|« Prev||Resolution V.||Next »|
I am resolved, by the grace of God, to mingle such recreations with my business, as to further my business by my recreations.
HAVING wholly devoted myself to God, all I have, or am, is still to be improved for him; insomuch that was it not for the necessities of nature, every moment of my life should and ought to be spent in the immediate worship and service of him. But though nature requires some time from my solemn serving him, for the recreating of myself; yet grace requireth, that this recreating of myself should still be for the promoting of his service; so that my recreations do not only fit me for further service, but they, in themselves, should some way or other, be serviceable to him; which that they may be I must have as great a care in the choice, as in the use of my recreations.
There are some recreations that are so far from conducing to his service, that they may make more for the incensing of his wrath: as drinking and gaming, which though in themselves lawful, yet, as they often prove an occasion of swearing, lying, cheating, and contention amongst men, and by consequence of wrath in God; so they ought, by all means, to be shunned and avoided. Indeed, it may be questioned, whether gaming be ever a lawful recreation? For, either it is a lottery, or not. If it be a lottery, it is not lawful, because it is a great presumption and sin to set God at work to recreate ourselves; for poor nothings to employ the chiefest good, immediately to determine such 181frivolous and trifling impertinencies. If it be not a lottery, then it is not a pure recreation, for if it depends upon man’s wit and study, it exercises his brain and spirits, as much as it’ he were about other things: so that being on one side not lawful, on the other side no recreation; it can on no side be a lawful recreation.
For what is the end of recreation, but to revive my languishing spirits, to let them rest and be quiet a little, when they are .tired with too much exercise, that they be fresher, livelier, and fitter for work afterwards? hence it is, that God indeed hath provided a recreation for all sensible creatures; sleep, which is the rest of the spirits in the nerves. When the little animal spirits have been all the day running up and down upon the soul’s errands, to lie down still and quiet, is a great refreshment and revivement to them, provided still, that it be moderately used. Whereas the indulging ourselves too much in it, is rather a clogging and stupifying of them: as we see in our bodies, which, when not accustomed to, are most averse from, and unfit for exercise.
So that the chief and only time for recreation, is, when my spirits are either weary with labour and study, or else called in to some necessary employment in some other place; as at and after meals, especially such as are of a hard digestion; for then the spirits have enough to do, to turn the food we eat into good nourishment. And, therefore, the intenseness of study, running, wrestling, and such like violent exercises, are not proper at such a time; because in studying, we draw the spirits from the stomach to the head; so in the other exercises, such as moderate walking, conference, 182and free discourse about common but necessary points, we send them from the stomach into other parts of the body, where they are to be set on work.

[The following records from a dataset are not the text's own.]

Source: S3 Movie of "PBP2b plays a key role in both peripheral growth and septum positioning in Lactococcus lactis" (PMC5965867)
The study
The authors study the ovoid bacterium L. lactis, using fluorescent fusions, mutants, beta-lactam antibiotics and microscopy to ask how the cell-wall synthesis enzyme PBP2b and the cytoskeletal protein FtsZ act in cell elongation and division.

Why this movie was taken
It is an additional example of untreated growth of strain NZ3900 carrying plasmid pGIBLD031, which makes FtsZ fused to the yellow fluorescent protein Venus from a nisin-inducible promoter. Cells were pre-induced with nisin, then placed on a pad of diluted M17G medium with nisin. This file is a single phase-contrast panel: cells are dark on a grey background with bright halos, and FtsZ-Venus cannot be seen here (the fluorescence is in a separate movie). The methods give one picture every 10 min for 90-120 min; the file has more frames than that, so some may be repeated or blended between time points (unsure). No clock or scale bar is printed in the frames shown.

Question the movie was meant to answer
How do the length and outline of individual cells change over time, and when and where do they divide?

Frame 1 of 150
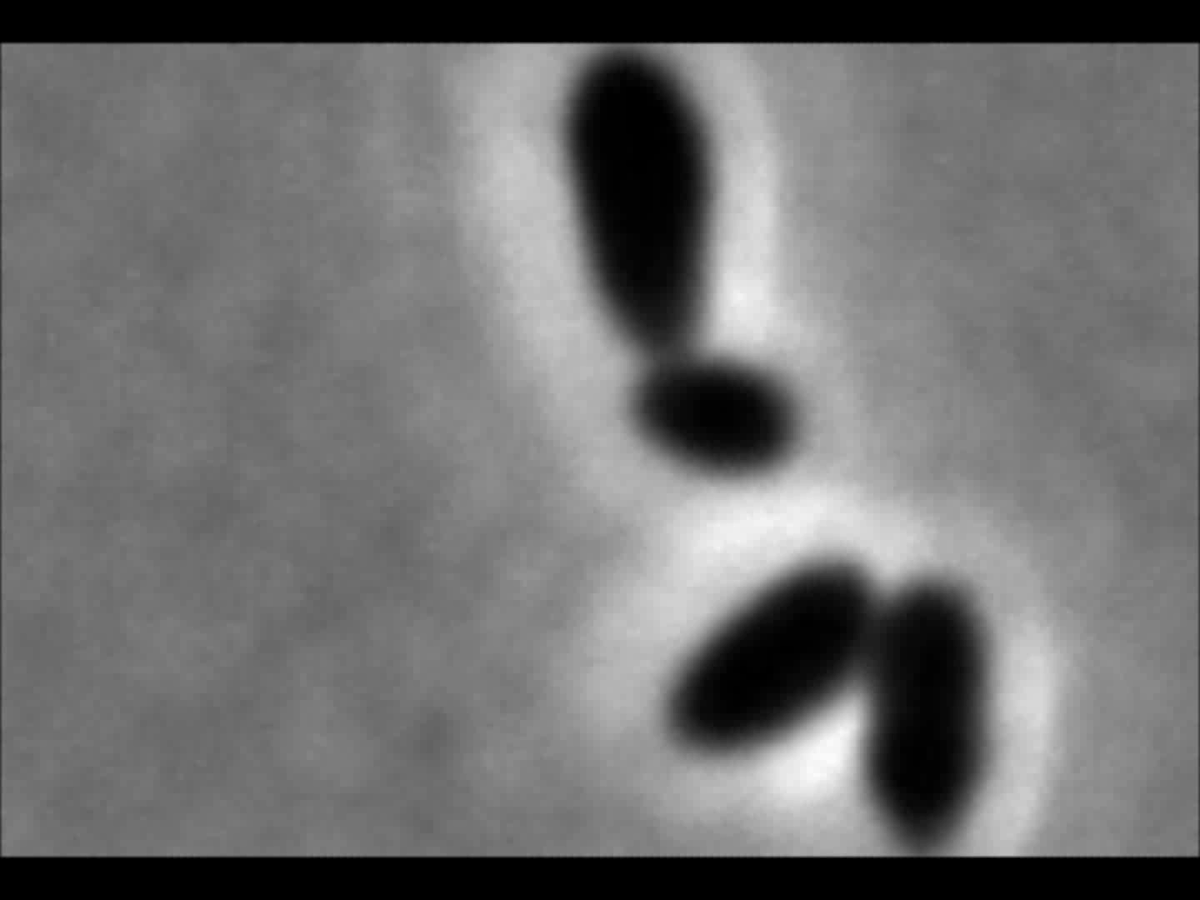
These are four cells of *Lactococcus lactis*, an ovoid bacterium whose shape is held by a peptidoglycan wall. In ovococci, FtsZ assembles a ring at midcell that organises the wall-building machinery. Septal synthesis closes the cell in two and makes new poles, while peripheral synthesis, which involves PBP2b, inserts wall near midcell and lengthens the cell. The balance between the two sets how long a cell gets before it divides. These cells also make FtsZ-Venus from a nisin-induced plasmid, so they may carry extra FtsZ, but the fusion is invisible here; phase contrast shows only outlines. The movie asks whether each cell elongates, and when and where it constricts.

At the start the cells are at different stages. One short, nearly ovoid cell touches the tapered end of a much longer, club-shaped cell; they may be unequal sisters, or simply neighbours in contact. The other two are rod-like, roughly twice as long as wide, and meet at one end in a V, as expected of sisters still joined at a pole, though their division was not seen. One of this pair has a faint waist, possibly an early septum. The long cell has no clear constriction, so its length probably reflects elongation running ahead of septation.

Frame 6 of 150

But, that which I have found the best recreation, both to my body and mind, whensoever either of them stands in need of it, is music, which exercises, at once, both my body and my soul; especially when I play myself. For then, methinks, the same motion that my hand makes upon the instrument, the instrument makes upon my heart; it calls in my spirits, composes my thoughts, delights my ear, recreates my mind, and so, not only fits me for after business, but fills my heart, at the present, with pure and useful thoughts, so that when the music sounds the sweetliest in my ears, truth commonly flows the clearest into my mind. And hence it is, that I find my soul is become more harmonious, by being accustomed so much to harmony, and so averse to all manner of discord, that the least jarring sounds, either in notes or words, seem very harsh and unpleasant to me.
That there is something more than ordinary in music, appears from David’s making use of it, for driving away the evil spirit from Saul, and Elisha for the bringing of the good spirit upon himself. From which I am induced to believe, that there is really a sort of secret and charming power in it, that naturally dispels, from the mind, all or most of those black humours, which the evil spirit uses to brood upon, and by composing it into a more regular, sweet, and docible disposition, renders it the fitter for the Holy Spirit to work upon, the more susceptible of divine grace, and more faithful messenger, whereby to convey truth to the understanding. But however that be, I must necessarily acknowledge, 183that of all recreations, that is by far the more suitable to my temper and disposition, in that it is not only an exercise to my body, but to my mind too; my spirits being thereby made the more nimble and active, and, by consequence, the fitter to wait upon my soul, and be employed by her, in whatever business she is engaged.
But in this and all other recreations, I must always take care not to exceed my measure, either in point of time or intention; I must not follow them too close, nor spend too many hours in them, but still resolve to use them, as they may not become a snare to me, but answer the ends for which they were designed, that when God shall call me to it, I may give him as good an account of my recreations, as of my necessary duties.